The trouble with outsourcing.

Outsourcing is sometimes more hassle than it is worth.


Jul 30th 2011
from the print edition




WHEN Ford’s River Rouge Plant was completed in 1928 it boasted everything it needed to turn raw materials into finished cars: 100,000 workers, 16m square feet of factory floor, 100 miles of railway track and its own docks and furnaces. Today it is still Ford’s largest plant, but only a shadow of its former glory. Most of the parts are made by sub-contractors and merely fitted together by the plant’s 6,000 workers. The local steel mill is run by a Russian company, Severstal.
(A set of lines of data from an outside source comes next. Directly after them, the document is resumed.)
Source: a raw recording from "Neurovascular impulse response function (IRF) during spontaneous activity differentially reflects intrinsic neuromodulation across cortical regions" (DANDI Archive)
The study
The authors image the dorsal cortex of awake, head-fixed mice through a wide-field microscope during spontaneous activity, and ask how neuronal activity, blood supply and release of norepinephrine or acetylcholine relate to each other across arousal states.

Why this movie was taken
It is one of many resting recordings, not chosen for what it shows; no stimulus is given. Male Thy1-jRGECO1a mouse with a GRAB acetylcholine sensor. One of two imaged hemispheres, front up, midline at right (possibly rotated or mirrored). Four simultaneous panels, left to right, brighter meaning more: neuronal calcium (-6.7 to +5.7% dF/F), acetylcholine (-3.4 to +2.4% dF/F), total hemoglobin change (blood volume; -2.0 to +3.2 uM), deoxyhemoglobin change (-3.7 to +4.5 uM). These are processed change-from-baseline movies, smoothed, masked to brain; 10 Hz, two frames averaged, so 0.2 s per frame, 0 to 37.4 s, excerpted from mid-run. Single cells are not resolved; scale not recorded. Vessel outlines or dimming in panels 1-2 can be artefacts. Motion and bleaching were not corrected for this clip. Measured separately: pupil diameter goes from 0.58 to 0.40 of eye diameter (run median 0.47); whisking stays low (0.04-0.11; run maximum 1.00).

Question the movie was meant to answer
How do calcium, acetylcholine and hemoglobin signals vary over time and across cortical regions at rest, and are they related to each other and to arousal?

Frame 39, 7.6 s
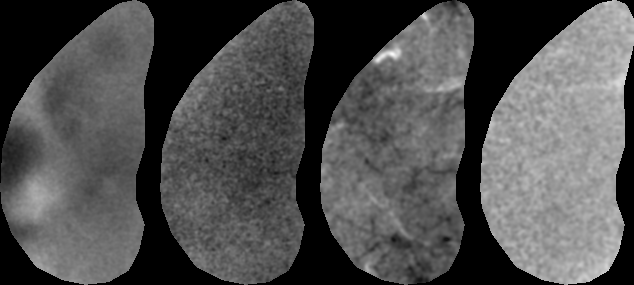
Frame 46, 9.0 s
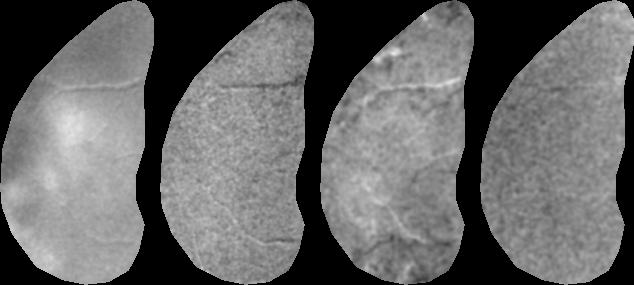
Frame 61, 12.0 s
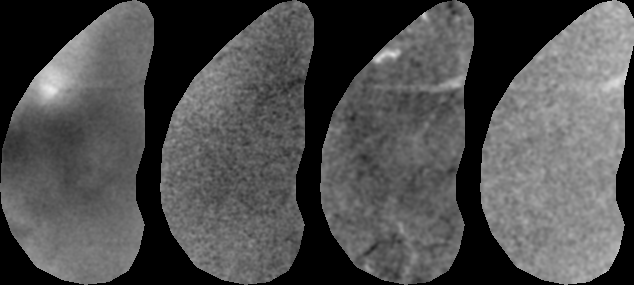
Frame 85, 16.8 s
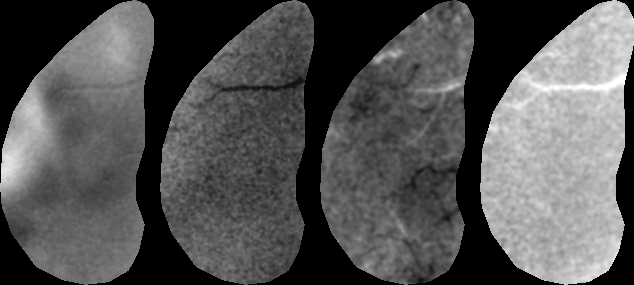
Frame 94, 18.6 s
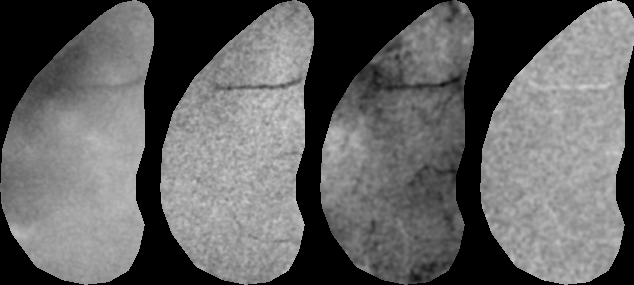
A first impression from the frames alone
Abrupt loss of venous hemoglobin clusters at the onset of broad activations, suggesting a shared movement, breath or pressure event. Seen: the anterior vein's total-hemoglobin outline turns dark, often with loss of the bright anterolateral vessel, at 3.2, 8.4, 18.6, 26.0, 27.0, 30.8 and 35.2 s. Most of these fall within about 0.4 s of a broad calcium and acetylcholine rise (3.6, 8.6, 18.6, 26.0, 27.0, 30.8, 35.4 s). The notes call these motion one at a time but do not report the repeated alignment. It is not obligatory: the 14.6 s step lacks a clear reversal, and the 10.6 s fall has no acetylcholine jump. Established: body movement and breathing can shift the brain and alter venous filling. Inference: either motion inflates the steps, or a small movement or deep breath accompanies brief arousal and transiently empties veins. The second would be a physiological link to a feature usually discarded.

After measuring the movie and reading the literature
Brief vein dimming marks some sudden cortical activations
In some resting mice, the blood signal of large veins on the brain surface drops for a fraction of a second as much of the cortex switches on, which may mean that a small body movement or pressure pulse accompanies the activation.

Untested first: without raw reflectance, a body or breathing trace, or intracranial pressure, neither the cause nor real emptying can be proved here.

What is seen: in this resting mouse, the hemoglobin signal of large surface veins drops for one or two frames at many broad cortical activations. By one rule, 7 of 10 calcium-plus-acetylcholine steps have a vein drop within 0.2 s (null 1.19), and 7 of 8 drops have a step. The change is anticorrelated at zero lag (r -0.48, no shift as extreme). The first reader's list needs correction: 14.6 s has the largest drop, and 3.2 s is a sideways shift.

It is not universal. Another mouse shows it in 10 of 12 steps; a third in 2 of 4; but the same mouse's other run in 1 of 7, a fourth mouse in 2 of 8 and a fifth in 0 of 3: 22 of 44 steps overall. Correlations are kinder to three of those movies (-0.35 to -0.56) but reversed in the fifth mouse (+0.22). So a drop often comes with a step, while a step often lacks a drop.

Blood or motion? A shift gives a dark-bright pair; eight of nine candidate events give one dark trough. Over 22 matched events, emptying fits better than defocus in all and better than shift or magnification in 18, but explains little variance (median 0.15 in the main movie), and in one mouse shift fits better. A defocus-like term also follows steps (r -0.39). The HbR:HbT ratio is a plausible 0.28 in the anterior vein but 0.15 and 0.75 elsewhere. Axial displacement thus remains a serious rival (about 33%).

The activations look genuine: parietal calcium rises 4.7-5.1% at three steps where local hemoglobin changes little, and deoxyhemoglobin falls over the next second. In 21 of 22 matched events the drop is simultaneous or one frame early, too early for ordinary neurovascular control (established knowledge). Two-frame averaging prevents finer ordering, and sequential colours could let motion distort hemoglobin.

Inference (about 55%): a twitch or strained breath briefly changes pressure and reduces vein blood as some arousals begin. Slightly higher whisking in dip bins agrees, at the weakest testable level.

The record does not mention it; the paper was not found. The nearest work shows early hemoglobin loss in draining and meningeal veins at locomotion onset (PMC11931294). What may be new is coincidence with calcium and acetylcholine steps at low-whisking rest. Decisive: registered 10 Hz reflectance with accelerometer, EMG and intracranial pressure.

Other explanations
1) Axial displacement or tilt of brain or head that changes optical vein contrast without moving blood: about 33%. For: frame-long duration, defocus-like term follows steps, variable HbR:HbT ratio, strongest near the curved front. Against: no opposite-signed flanks; emptying beats defocus in 22 of 22 events. A movement would still be the trigger.
2) In-plane shift or magnification: about 6%. Against in the main movie: dx r -0.05, dy r +0.09, low-displacement half r -0.63. For: explains 3.2 s and fits better in 4 of 22 events, including one of two in rec_16123988.
3) Fluorescence leak or hemoglobin correction making the steps: about 2%. HbT maps do not resemble positive calcium maps (r -0.05 to 0.18; against acetylcholine -0.45 to 0.10); at 14.6, 18.6 and 30.8 s parietal calcium rises 4.7-5.1% while HbT changes -0.3 to -0.8 uM; HbR then falls as after true activity.
4) Neurogenic or acetylcholine-driven vasoconstriction: about 3%; lag zero or negative, recovery by 0.4 s.
5) Chance: under 1% for the coincidence in the main movie and rec_16123993; not excluded for event counts in the others.
Twitch, deep breath and abdominal strain cannot be told apart.

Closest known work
Nearest: PMC11931294 (opened), Eyre et al. 2025: same - fast early HbT decrease in large draining and meningeal veins, before pial HbT rises, magnitude independent of locomotion size. Its discussion says kilohertz two-photon work saw sharp vein constrictions not related to behaviour. Differs - 2343 treadmill-locomotion events, small somatosensory window, no calcium or acetylcholine. What is left as new: frame-scale vein dips at low-whisking rest, coincident with calcium and acetylcholine steps.
PMC4181491 (opened), Gao and Drew: dural vessels constrict during locomotion while pial vessels dilate; differs as above.
PMC8802326 (opened): review stating that twitches drive hemodynamic signals and raise intracranial pressure; no vein-to-calcium timing in the passages read.
PMC6893036 (opened in part): locomotion and breathing change cortical oxygenation; no fast vein loss in the passages read, although Eyre et al. say one of its maps resembles theirs.
PMC7758068 (opened in part): arousal-state and sleep hemodynamics; slower.

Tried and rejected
Rigid in-plane motion as the main cause (displacement terms do not follow the steps in the main movie; explains 3.2 s). Fluorescence leak into hemoglobin (maps differ). Counting 10.6 s: hemisphere-wide HbT drop with only a calcium rise and a weak template score (0.46). The slow dark/bright cycle of vein HbR is the delayed oxygenation response and is separate. My first summary called the repeat clear in 3 of 5 movies from correlations; the event count in a check supports only rec_16123993 firmly, so that claim was withdrawn. rec_16123999 kept as a negative: none of 3 steps has a drop and no large dips occur by the template measure; its window or sensitivity may differ. The search quota ran out before a paper on abdomen- or breathing-driven brain motion was found.
Processing: two-frame averaging blurs timing to 0.2 s and could hide sub-frame order; smoothing widens vessels; the colours are taken in sequence (PMC11177117 for a similar system), so motion between colours could distort HbT and HbR. 4-10% of vein pixels in the movies with matched drops reach the display floor at drops, which understates dips rather than making them. Clips come from the half of each run where pupil varies most, so rates do not describe rest in general. Averaging alone would not lock vein drops to steps, but motion before averaging could.

Outsourcing has transformed global business. Over the past few decades companies have contracted out everything from mopping the floors to spotting the flaws in their internet security. TPI, a company that specialises in the sector, estimates that $100 billion-worth of new contracts are signed every year. Oxford Economics reckons that in Britain, one of the world’s most mature economies, 10% of workers work in “outsourced” jobs and companies spend $200 billion a year on outsourcing. Even war is being outsourced: America employs more contract workers in Afghanistan than regular troops.


Can the outsourcing boom go on indefinitely? And is the practice as useful as its advocates claim, or is the popular suspicion that it leads to cut corners?


There are signs that outsourcing often goes wrong, and that companies are rethinking their approach to it.


Poor figures in the Americas (ie, mostly the United States) dragged down the average: the value of contracts there was 50% lower in the second quarter of 2011 than in the first half of 2010. This is partly explained by America’s gloomy economy, but even more by the maturity of the market: TPI suspects that much of what can sensibly be outsourced already has been.


Some of the worst business disasters of recent years have been caused or aggravated by outsourcing. Eight years ago Boeing, America’s biggest aeroplane-maker, decided to follow the example of car firms and hire contractors to do most of the hard work on its new 787 Dreamliner. The result was a nightmare. Some of the parts did not fit together. Some of the dozens of sub-contractors failed to deliver their components on time, despite having sub-contracted their work to sub-sub-contractors. Boeing had to take over some of the sub-contractors to prevent them from collapsing. If the Dreamliner starts rolling off the production line towards the end of this year, as Boeing promises, it will be billions over budget and three years behind schedule.


Outsourcing can go wrong in a colourful variety of ways. Sometimes companies squeeze their contractors so hard that they are forced to cut corners. (This is a big problem in the car industry, where a handful of global firms can bully the 80,000 parts-makers.) Sometimes vendors overpromise in order to win a contract and then fail to deliver. Sometimes both parties write sloppy contracts. And some companies undermine their overall strategies with injudicious outsourcing. Service companies, for example, contract out customer complaints to foreign call centres and then wonder why their customers hate them.


When outsourcing goes wrong, it is the devil to put right. When companies outsource a job, they typically eliminate the department that used to do it. They become mixed with their contractors, handing over sensitive material and inviting contractors to work alongside their own staff. Removing themselves from this mix can be tough. It is much easier to close a department than to rebuild it.


None of this means that companies are going to re-embrace the River Rouge model any time soon. Some companies, such as Boeing, are bringing more work back in-house. But the business logic behind outsourcing remains compelling, so long as it is done right. Many tasks are peripheral to a firm’s core business and can be done better and more cheaply by specialists. Cleaning is an obvious example; many back-office jobs also fit the bill. Outsourcing firms offer labour arbitrage, using cheap Indians to enter data rather than expensive Swedes. They can offer economies of scale, too. TPI points out that, for all the problems in America, outsourcing is continuing to grow in emerging markets and, more surprisingly, in Europe, where Germany and France are late converts to the idea.


Companies are rethinking outsourcing, rather than leaving it. They are dumping huge long-term deals in favour of smaller, less rigid ones. The annualised value of “mega-relationships” worth $100m or more a year fell by 62% this year compared with last. Companies are forming relationships with several outsourcers, rather than putting all their eggs in few baskets. They are signing shorter contracts, too. But still, they need to think harder about what their core business is, and what is peripheral.